Unit 1

WP1: Environmental Genetics – Genomics 

Increased anthropogenic pressures and the climate crisis have brought about major and worrying changes in the functioning of marine ecosystems and the services they provide. Therefore, the highest quality and current production of knowledge regarding the complexity of these systems is considered imperative. The present project responds to this need by improving a holistic approach to the study and interpretation of marine biodiversity in three guidelines. The first concerns the climate crisis following direct anthropogenic interventions (such as the Suez Canal, 1869), which favored the invasion of Red Sea species into the Mediterranean (Lesbian migration) and the shift in the balance of ecosystems. The approach is done by applying population and comparative genomic methods. The second concerns the effects of the climate crisis on marker organisms (marine mollusks) which are investigated in both natural and experimental conditions with short-term and long-term response methods (micro-tomography methods, epigenetic mechanisms and genomic landscape respectively). The third concerns the improvement of the access to the benthic dividing layer of the continental shelf with new sampling methods. At the same time, the use of both classical and genomic methods (DNA barcoding / metabarcoding) for the study of biodiversity and the investigation of natural and biogeochemical parameters, give a more comprehensive approach to the interaction of the depth through the water-separating surface.

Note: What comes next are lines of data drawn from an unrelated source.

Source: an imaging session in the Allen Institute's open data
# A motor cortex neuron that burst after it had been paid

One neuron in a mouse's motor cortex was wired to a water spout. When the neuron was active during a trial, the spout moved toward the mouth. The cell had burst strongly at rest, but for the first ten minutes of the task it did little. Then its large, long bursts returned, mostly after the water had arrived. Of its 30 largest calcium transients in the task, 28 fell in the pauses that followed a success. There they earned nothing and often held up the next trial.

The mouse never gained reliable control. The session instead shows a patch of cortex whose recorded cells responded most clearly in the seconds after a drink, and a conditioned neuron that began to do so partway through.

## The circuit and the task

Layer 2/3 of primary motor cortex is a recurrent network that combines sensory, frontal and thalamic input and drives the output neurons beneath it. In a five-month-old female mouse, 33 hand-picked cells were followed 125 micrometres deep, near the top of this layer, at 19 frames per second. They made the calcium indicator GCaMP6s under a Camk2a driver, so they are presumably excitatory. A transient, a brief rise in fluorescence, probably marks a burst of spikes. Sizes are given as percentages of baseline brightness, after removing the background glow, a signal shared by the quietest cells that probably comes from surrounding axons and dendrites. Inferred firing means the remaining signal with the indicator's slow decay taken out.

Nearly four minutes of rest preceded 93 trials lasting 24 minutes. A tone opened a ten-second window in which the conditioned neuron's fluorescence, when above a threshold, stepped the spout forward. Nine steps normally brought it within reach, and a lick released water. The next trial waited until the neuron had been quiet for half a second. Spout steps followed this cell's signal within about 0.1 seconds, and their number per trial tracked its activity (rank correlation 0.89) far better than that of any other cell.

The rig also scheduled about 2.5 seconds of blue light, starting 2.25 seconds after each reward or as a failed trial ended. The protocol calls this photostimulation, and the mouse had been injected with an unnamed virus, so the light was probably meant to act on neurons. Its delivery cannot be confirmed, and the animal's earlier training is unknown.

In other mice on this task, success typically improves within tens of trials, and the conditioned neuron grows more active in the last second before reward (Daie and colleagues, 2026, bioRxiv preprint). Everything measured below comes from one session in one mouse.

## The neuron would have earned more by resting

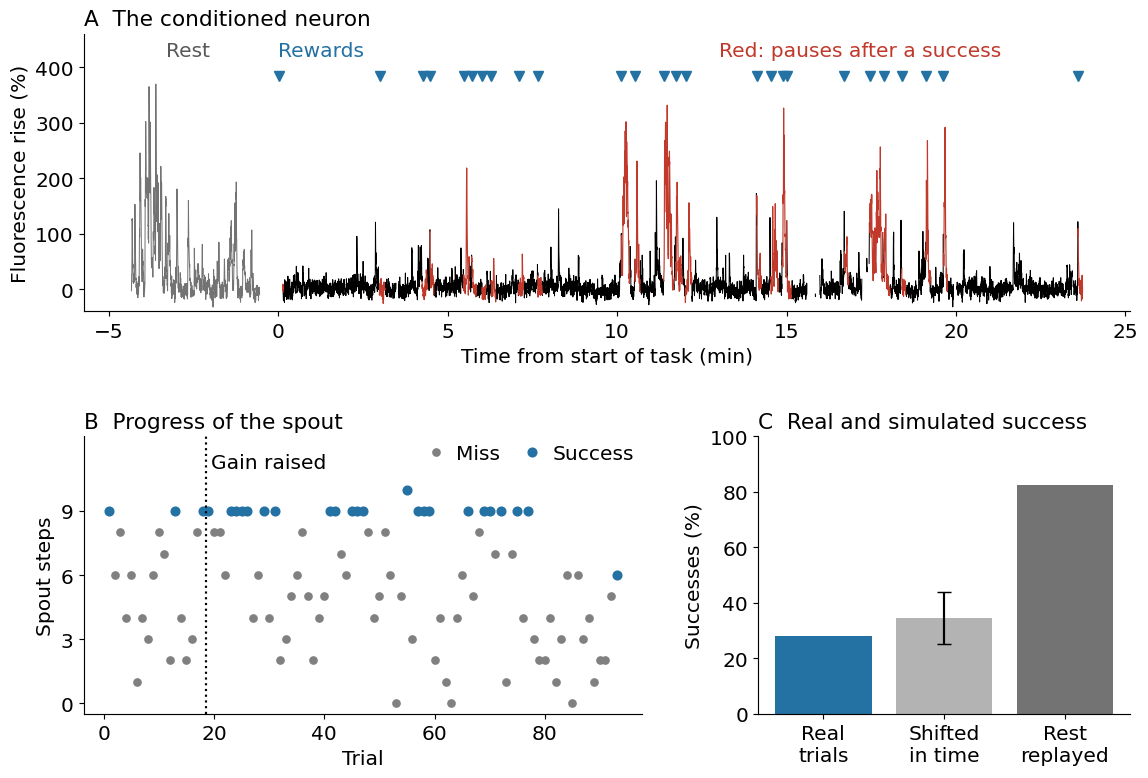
The mouse succeeded on 26 of 93 trials, or 28%. She won 3 of the first 18, after which the gain between fluorescence and spout speed was raised by about half. She then won 7 of 22, during which the threshold was raised slightly, and 15 of 37, before missing 15 in a row. She still drank promptly when the spout arrived on the final trial, so the collapse was not a simple refusal of water.

The conditioned neuron had been lively at rest, with 10 transients per minute, including its largest of the session. Inside the trial windows it produced 3.2 per minute. A simple model of the spout, which predicted 76 of 86 held-out trial outcomes, gives a sense of the cost. Fed the resting activity, it succeeds on 83% of trials, or 75% using only the quieter second half of the rest. Fed task activity from randomly shifted windows, it succeeds on 34% (95% range 25 to 44%). Requiring a quiet start, as in real trials, barely changes the resting figure and lowers the shifted one to 28%. The real trials did no better than windows placed without regard to the tone.

The cell may have been chosen during an unusually active spell. Whatever inputs drove it at rest were probably weak while the mouse waited for the spout.

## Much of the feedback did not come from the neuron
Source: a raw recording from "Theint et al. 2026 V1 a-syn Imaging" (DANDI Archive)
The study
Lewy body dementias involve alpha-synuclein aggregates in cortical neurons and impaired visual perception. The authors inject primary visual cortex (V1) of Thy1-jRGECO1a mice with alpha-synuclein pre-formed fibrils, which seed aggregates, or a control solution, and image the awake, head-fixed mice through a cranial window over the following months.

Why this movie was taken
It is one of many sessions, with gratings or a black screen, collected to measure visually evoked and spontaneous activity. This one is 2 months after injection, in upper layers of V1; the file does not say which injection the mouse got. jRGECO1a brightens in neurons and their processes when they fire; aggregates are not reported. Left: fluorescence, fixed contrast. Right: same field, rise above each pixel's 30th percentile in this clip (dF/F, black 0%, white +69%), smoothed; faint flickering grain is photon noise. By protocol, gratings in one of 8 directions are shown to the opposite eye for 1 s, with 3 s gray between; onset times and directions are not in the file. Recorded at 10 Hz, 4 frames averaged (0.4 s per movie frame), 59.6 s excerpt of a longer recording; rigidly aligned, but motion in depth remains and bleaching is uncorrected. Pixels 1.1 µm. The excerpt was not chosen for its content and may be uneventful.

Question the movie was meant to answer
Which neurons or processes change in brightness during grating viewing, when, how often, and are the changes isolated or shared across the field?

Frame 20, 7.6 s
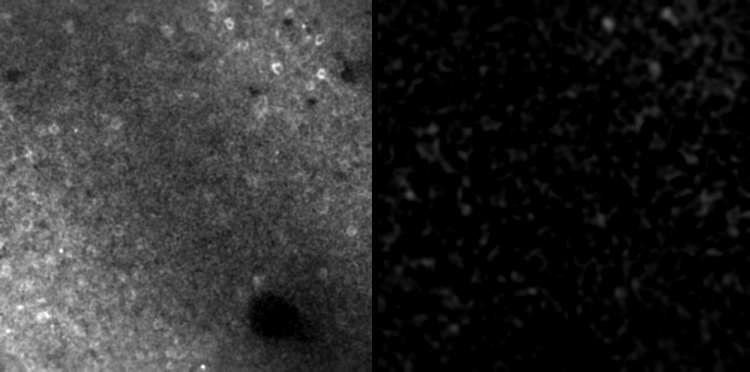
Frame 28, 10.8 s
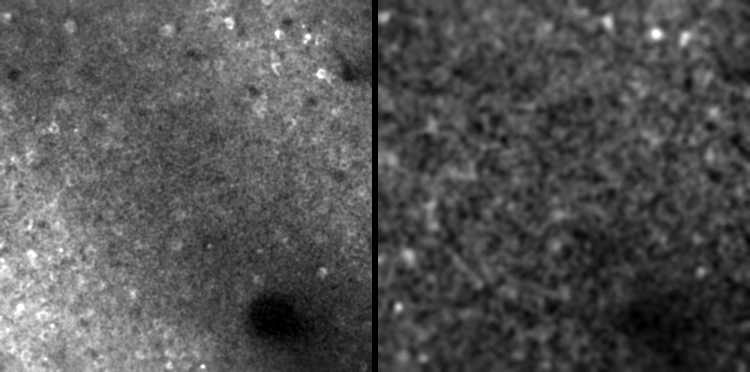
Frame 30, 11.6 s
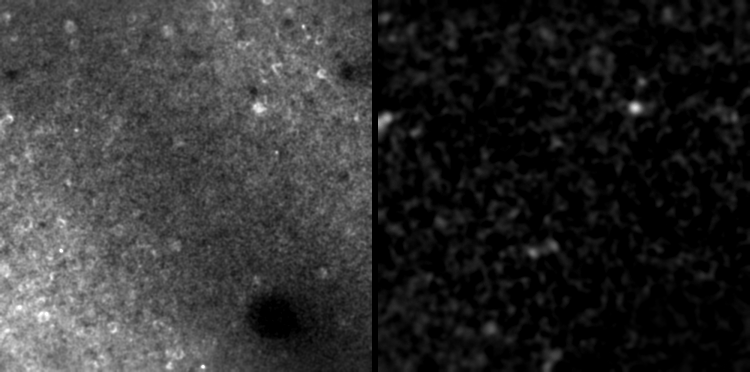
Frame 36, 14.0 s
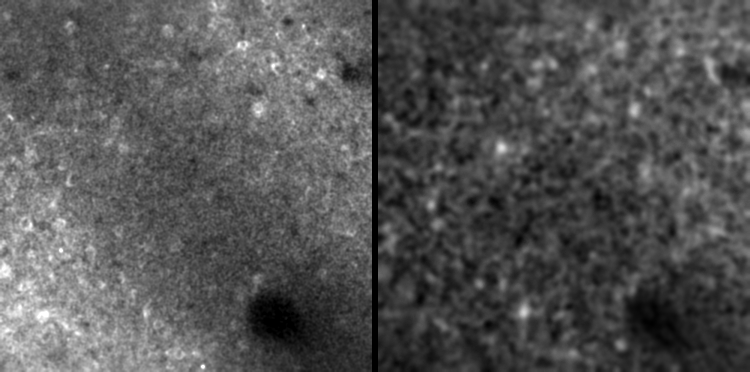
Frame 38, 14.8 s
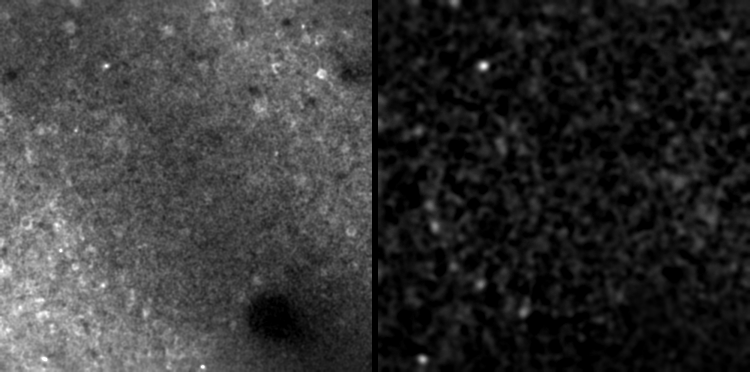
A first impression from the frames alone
Two neurons show a repeatable order and only partly overlapping preferences. Seen: the border soma is already bright at 18.4, 30.4 and about 50.4 s, while neuropil is still building. The partner soma is very bright one frame later, at 18.8, 30.8 and 50.8 s, and outlasts the neuropil. At 6.4-6.8 and 38.4 s the border soma fires without the partner. The border-alone events are 32 s apart, and two of the joint events (18.4-18.8 and 50.4-50.8 s) are also 32 s apart, which is eight 4 s cycles. Inference: a fixed repeating order of eight gratings would make the border cell respond to more directions and earlier, and the partner to a subset with a later, longer discharge. The 12 s spacing (three slots) is not what an orientation-tuned cell would show if directions advanced in equal steps, where the opposite direction should recur at 16 s. This suggests a shuffled but repeated order, or tuning unlike simple orientation selectivity.

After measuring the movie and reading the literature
Two neurons' timing hints at repeating grating order
Two visual-cortex neurons respond to overlapping sets of moving-stripe presentations, one about half a second before the other, and population activity in this recording and one other suggests that the stripes came in an eight-step order that repeats; nothing points to unusual cell behaviour.

Two upper-layer V1 neurons in mouse 967 discharge in overlapping grating slots with different timing. At 3 of 3 joint events the border cell's main rise precedes the partner's by 0.44-0.62 s, and the partner outlasts the neuropil. In 2 of 5 cycle-locked border events the partner gives no large discharge. Phases are tight: border 2.12 s, SD 0.12, n=5; partner 2.59 s, SD 0.04, n=3. The order has a limit: at all three joint events the partner also shows a smaller bump before the border cell, and after 38.4 s it is weakly active.

The decisive check, the stimulus log with the full 10 Hz recording, is not available. I tested the repeating order on the rest of the population. Activity patterns are most alike 32.0 s apart in both random halves of the cells, and the eight-slot excess is significant here (p 0.001-0.002), stronger in mouse 899 (p<0.0001) and absent in the spontaneous movie. It does not depend on the number of cells in those two movies.

Several results weaken it. It is clear in only 2 of 5 grating movies, marginal in one and not significant in two; those three pooled reach only p 0.025-0.03. Five of seven slot pairs are positive here. Counting strong responses per cell gave nothing: 8 of 34 cells repeated against 6.1 expected, p 0.28, though that test also could not see the mouse 899 effect. In three grating movies the smoothed profile peaks at 4 or 20 s.

I therefore claim a fixed, non-equal-step repeated order for this session as likely, and for mouse 899; for all five it is only plausible. Equal steps are disfavoured here because slots four apart are not alike. That slots 12 or 20 s apart are opposite directions is untested.

Could processing have made it? Rigid alignment, four-frame averaging and excerpting cannot create a 32 s similarity, and no frames repeat. Averaging to 0.4 s makes the lead about one frame, so its exact size is soft. Display clipping affects the partner's height and duration. Detrending alters the 12 s lag, not the 32 s lag. Motion in depth was not measured directly, but the vessel shadow is steady and local subtraction keeps the events. Arousal probably adds the large 38.4 and 46 s events.

The cause of the partner's lateness (offset, late phase or sustained firing) is untested. A direct drive from the border cell is unlikely. Tuned responses to eight directions with this indicator are known (PMC6181368); other work randomises each repetition (PMC6448874). The source preprint was unreadable. What remains new is a session detail, and nothing bears on alpha-synuclein, because the injection group is unknown.

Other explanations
1) Random or reshuffled directions with chance agreement. For: per-cell test null (8 of 34 vs 6.1), 2 of 5 movies not significant, 2 of 7 pairs here negative. Against: lag-8 p 0.001-0.002 here, <0.0001 in 899. About 12% for this session.
2) Equal-step rotation (opposite at 16 s). Against: lag-4 excess is negative here (-0.06 to -0.12), and slots 8 and 11, four steps from the partner's slots, give weak responses (4 and 21%). For, elsewhere: 899 has a lag-4 excess with detrending (p 0.003), not without (0.12). About 3% here; order may differ between sessions.
3) Arousal or network state. For: large shared events at 38.4 and 46 s and three cells firing in slots 9 and 11 do not follow the cycle; running and pupil are not available. Against: exact 32.0 s peak. About 10% as main cause; likely contributor.
4) Motion in depth, neuropil leak or repeated frames. Events survive local-ring subtraction; the most alike frames are adjacent in nearly all movies, never 32 s apart; the vessel shadow changes by under 2 grey levels at the events. Depth motion was not measured directly. Under 4%.
5) Border drives partner. Against: fires without it, partner bumps precede it, and 0.4-0.6 s is too long for a direct synapse (established knowledge). Under 2%.
6) Partner as an offset, late-phase or sustained response: not separable without onsets and 10 Hz frames.

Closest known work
Nearest: PMC6181368 (opened): Thy1-jRGECO1a mice, gratings in eight directions, tuned V1 layer 2/3 cells, mostly modulated at 1 Hz, half-decay 110-180 ms. Same: indicator, area, stimulus class, tuned cells. Differs: anesthetized; no pair timing or stimulus order in the passages read. What is left as new: only this pair's timing and the inference of an unlabelled order from a 32 s lag, i.e. a session detail, not new biology.
PMC6448874 (opened): eight directions in random order in each repetition, tuned V1 cells; differs in being random.
PMC8643497 (opened): fibril-seeded mice, awake somatosensory imaging, hyperactivity and synchrony; no gratings found in the passages read.
PMC9072422 (search abstract only, not opened): ON/OFF domains in mouse V1; a lead for timing diversity.

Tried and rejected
Per-cell strong-response repeat test: null in every movie where it could run (main 8/34 cells vs 6.1 expected, 967-3m 3/22 vs 2.7, 967-5m 2/23 vs 5.1, 904 6/30 vs 4.1, spontaneous 5/24 vs 3.6); no cells qualified in 899, so it failed to detect the case that the population test finds strongest and is weakly informative.
Common order across sessions by rotating slot matrices: inconclusive, with a spurious p=0.003 between the spontaneous and a grating movie.
Single-phase trial test: lag 8 p=0.001 here, <0.0005 in 899, 0.09 in 967-3m, 0.85 in 967-5m, 0.92 in 904.
Lag-3 (12 s) excess: p 0.003 without detrending, 0.09 with it.
Smoothed lag profile: in 967-3m, 967-5m and 904 the highest lag is 4 or 20 s, not 32 s.
Left-panel partner traces: saturated.

Objectives of subsection 1.1 (WP1.1)

  •       The study at the genome level of lesbian immigrants to understand the evolutionary processes that take place during the invasion.
  •       The study at the level of the genome of the Seriola dumerilli, one of the new fish farming fish with rapid growth and the creation of a database available for future applications of genetic improvement of the species.

 

Objectives of subsection 1.2 (WP1.2)

  •       Comparative morphology with the use of micro-CT limestone structures in marine molluscs after subjecting them to different experimental conditions (reduced pH and increased temperature), according to the climate change scenarios.
  •   Investigation of the epigenemic effect of small or microRNAs in individuals of a species of marine mollusk that have undergone temperature and pH changes.
  •   Study of the genomics of the marine landscape of a species of marine mollusk, with the correlation of genomic patterns with environmental parameters and a description of the degree of communication (regions) between regions, the parameters that affect it and the adaptability of populations to change.

 

Objectives of subsection 1.3 (WP1.3)

  •       The investigation of the diversity of the benthic separating layer of the continental shelf of the Gulf of Heraklion using a new method of benthic sampling with the conversion of a hyperbolic sleigh in order to simulate the “natural” resuscitation of organic and surface components. The assessment of diversity will be done using classical methods of taxonomy and study of biocommunities and with modern genomic techniques, while at the same time the changes of physical and biogeochemical parameters will be studied.